Stored data entries
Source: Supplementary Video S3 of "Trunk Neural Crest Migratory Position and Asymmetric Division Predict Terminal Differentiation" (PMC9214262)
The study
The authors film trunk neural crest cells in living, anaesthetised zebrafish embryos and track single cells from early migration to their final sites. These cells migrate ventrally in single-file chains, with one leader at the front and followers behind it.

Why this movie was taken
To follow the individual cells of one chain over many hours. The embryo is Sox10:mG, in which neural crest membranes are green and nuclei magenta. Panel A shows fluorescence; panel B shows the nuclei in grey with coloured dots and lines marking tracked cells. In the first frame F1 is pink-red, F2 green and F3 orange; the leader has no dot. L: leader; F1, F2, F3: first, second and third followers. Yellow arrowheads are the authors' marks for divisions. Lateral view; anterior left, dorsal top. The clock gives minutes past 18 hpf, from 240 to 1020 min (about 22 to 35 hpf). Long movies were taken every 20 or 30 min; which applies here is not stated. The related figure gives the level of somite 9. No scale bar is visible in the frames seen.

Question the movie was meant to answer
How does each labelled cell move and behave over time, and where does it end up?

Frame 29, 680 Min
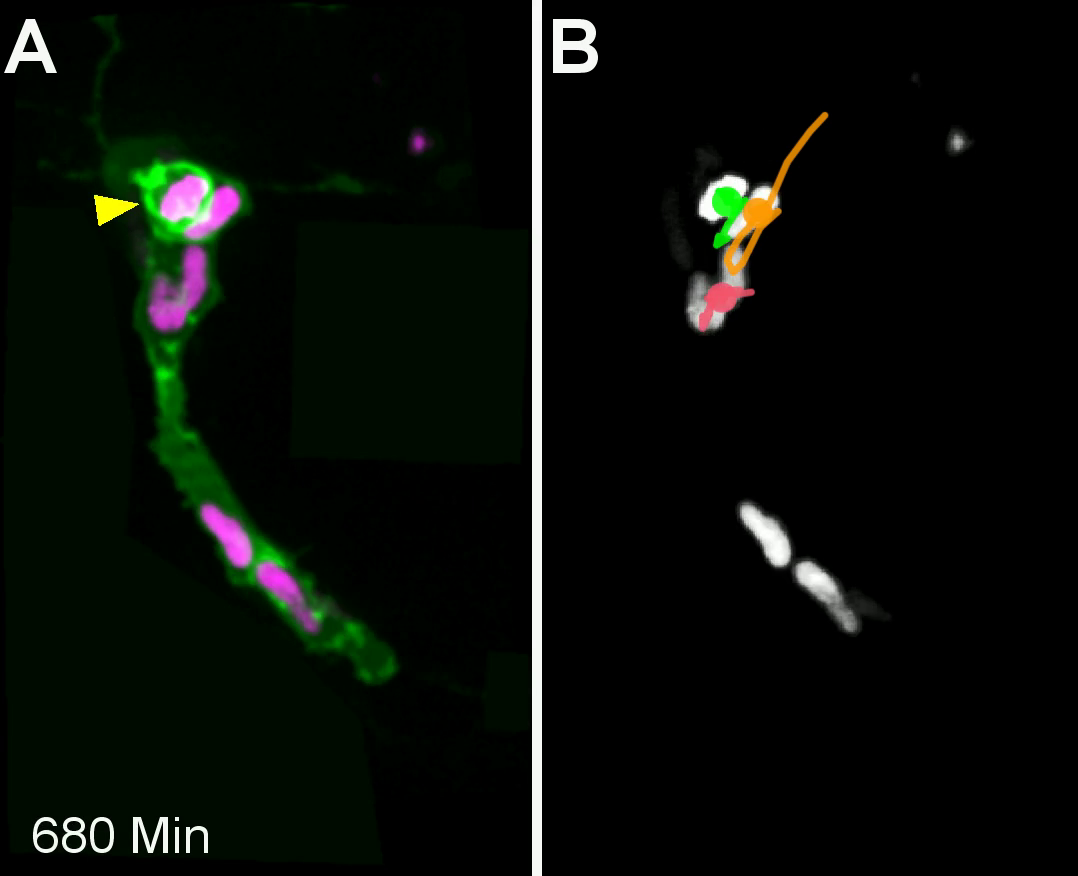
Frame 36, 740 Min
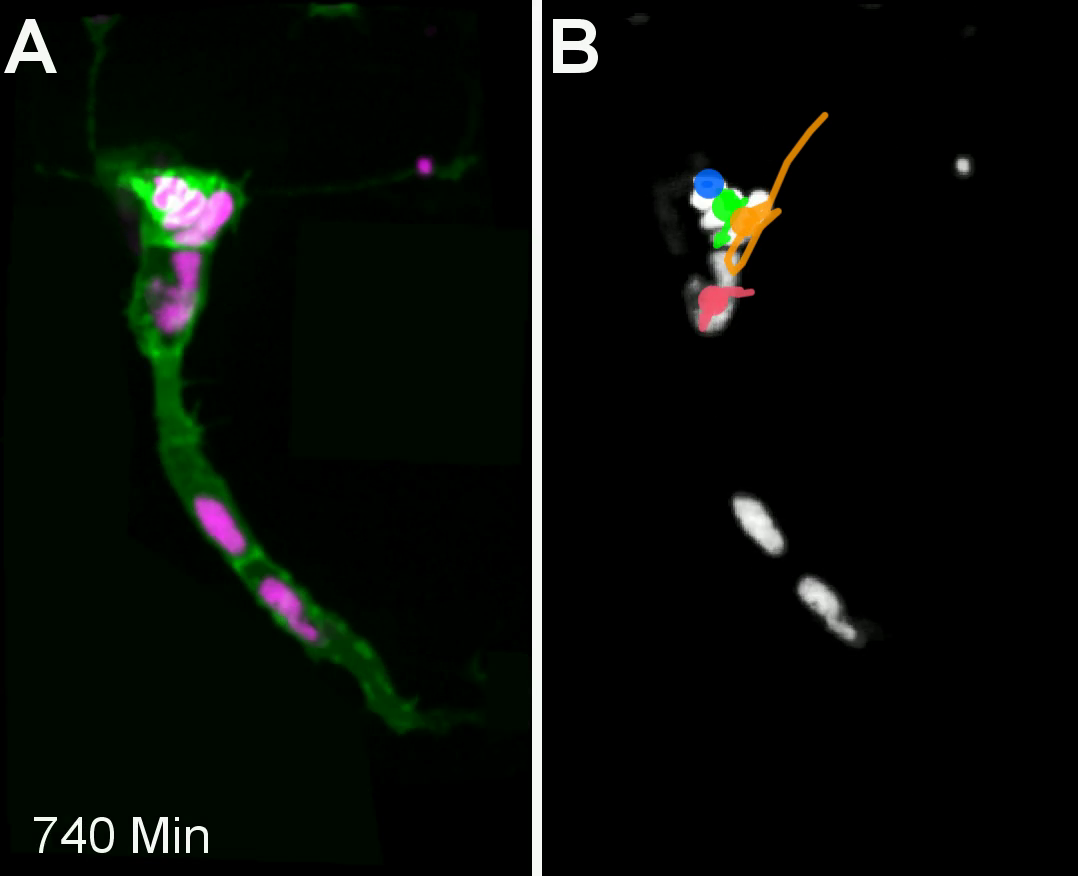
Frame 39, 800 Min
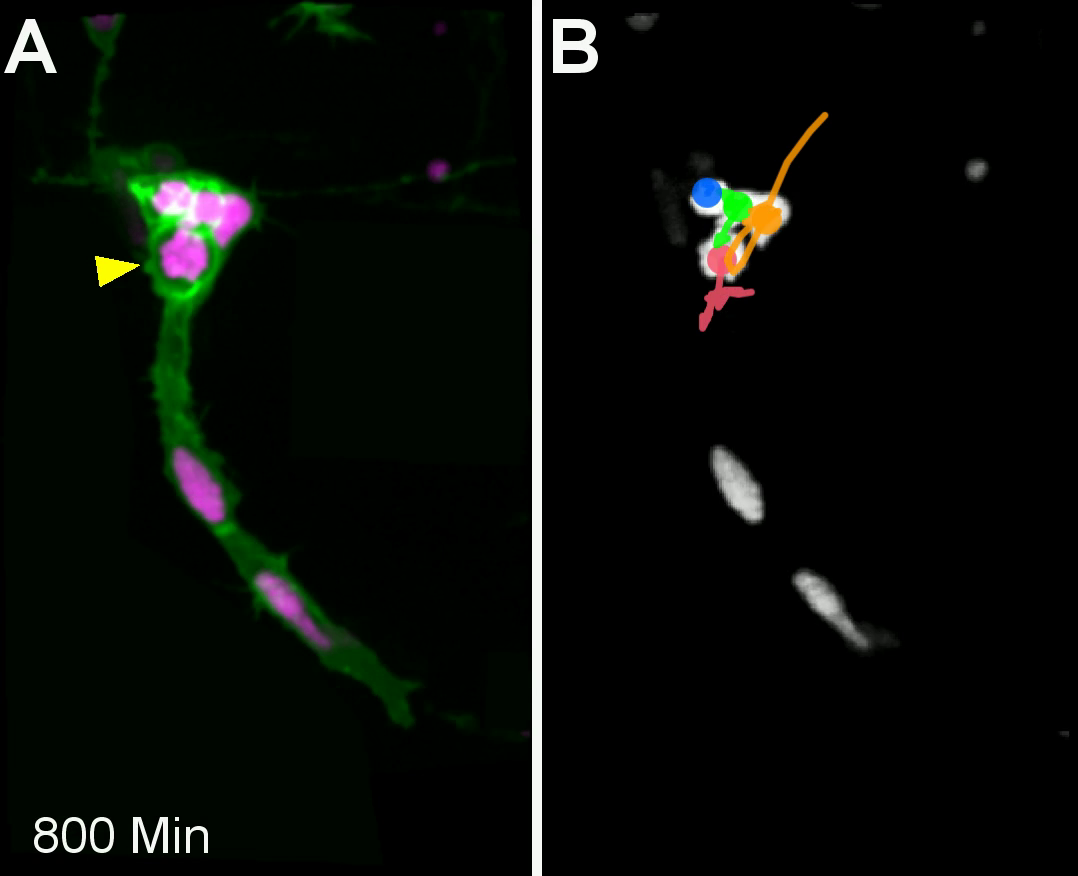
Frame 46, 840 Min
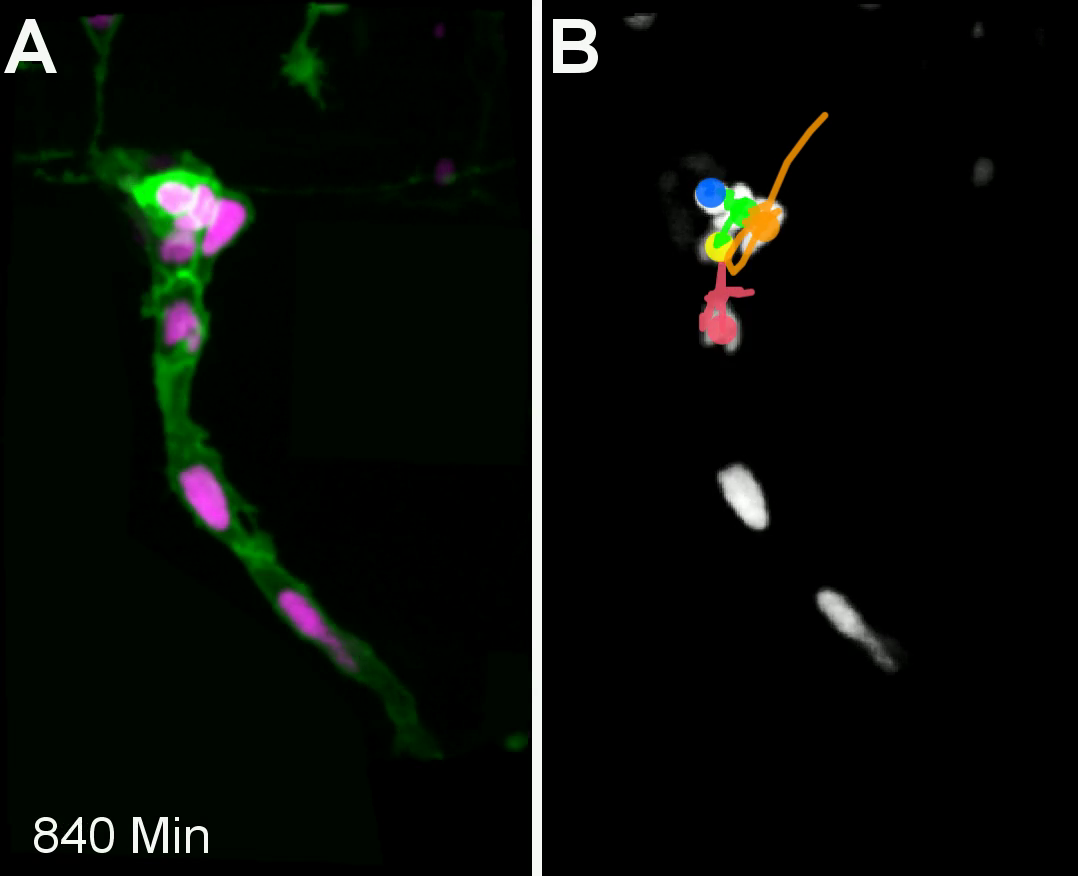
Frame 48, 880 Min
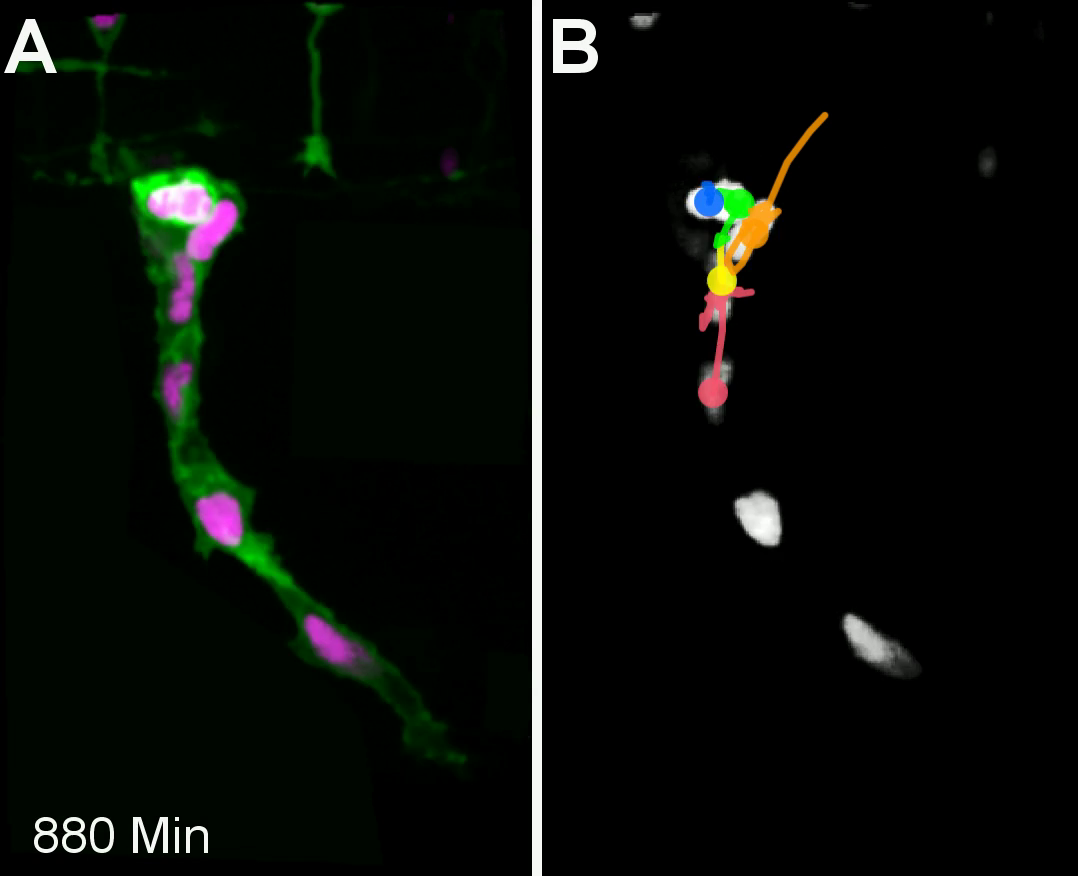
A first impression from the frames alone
F1 backs up to the dorsal cluster to divide, and one daughter then returns to the stalk. Seen: F1's nucleus shifts dorsally from 740 to 780 min and lies against the F2/F3 cluster. It is condensed at 800 and separated along the path by 820. The ventral daughter is back near the mother's lowest level by 840. F2 also divided in this cluster, so both follower mitoses happen in nearly the same place. Known: trunk crest cells slow or stall before dividing (PMC4893160); moving backward is more than a stall. Inference: a directed dorsal return before mitosis (loosely like interkinetic nuclear movement), or loss of ventral grip letting a stretched cell recoil. The daughters' different outcomes could reflect unequal contacts.

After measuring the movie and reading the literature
Chain cell rounds up backward before dividing
Before dividing, one stretched neural crest cell pulled in its lower end and rounded up against the cells above it, about 5 to 6 micrometres back from where it had been, and after division its lower daughter moved down again.

First, what cannot be shown here: no adhesion or tension was measured, sampling is every 20 minutes, and the claim rests on one follower. Two of eight scorable mitoses across the movies show a clear retreat, one is unclear and five show none evident.

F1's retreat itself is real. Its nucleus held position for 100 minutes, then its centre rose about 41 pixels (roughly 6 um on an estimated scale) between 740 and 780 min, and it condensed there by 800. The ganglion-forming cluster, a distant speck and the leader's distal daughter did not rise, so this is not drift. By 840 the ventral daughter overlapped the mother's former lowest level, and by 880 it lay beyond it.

== What to do ==
Identify the lines of the data that contain the word "scale". Copy each of them.

== Output for this exercise ==
To follow the individual cells of one chain over many hours. The embryo is Sox10:mG, in which neural crest membranes are green and nuclei magenta. Panel A shows fluorescence; panel B shows the nuclei in grey with coloured dots and lines marking tracked cells. In the first frame F1 is pink-red, F2 green and F3 orange; the leader has no dot. L: leader; F1, F2, F3: first, second and third followers. Yellow arrowheads are the authors' marks for divisions. Lateral view; anterior left, dorsal top. The clock gives minutes past 18 hpf, from 240 to 1020 min (about 22 to 35 hpf). Long movies were taken every 20 or 30 min; which applies here is not stated. The related figure gives the level of somite 9. No scale bar is visible in the frames seen.
F1's retreat itself is real. Its nucleus held position for 100 minutes, then its centre rose about 41 pixels (roughly 6 um on an estimated scale) between 740 and 780 min, and it condensed there by 800. The ganglion-forming cluster, a distant speck and the leader's distal daughter did not rise, so this is not drift. By 840 the ventral daughter overlapped the mother's former lowest level, and by 880 it lay beyond it.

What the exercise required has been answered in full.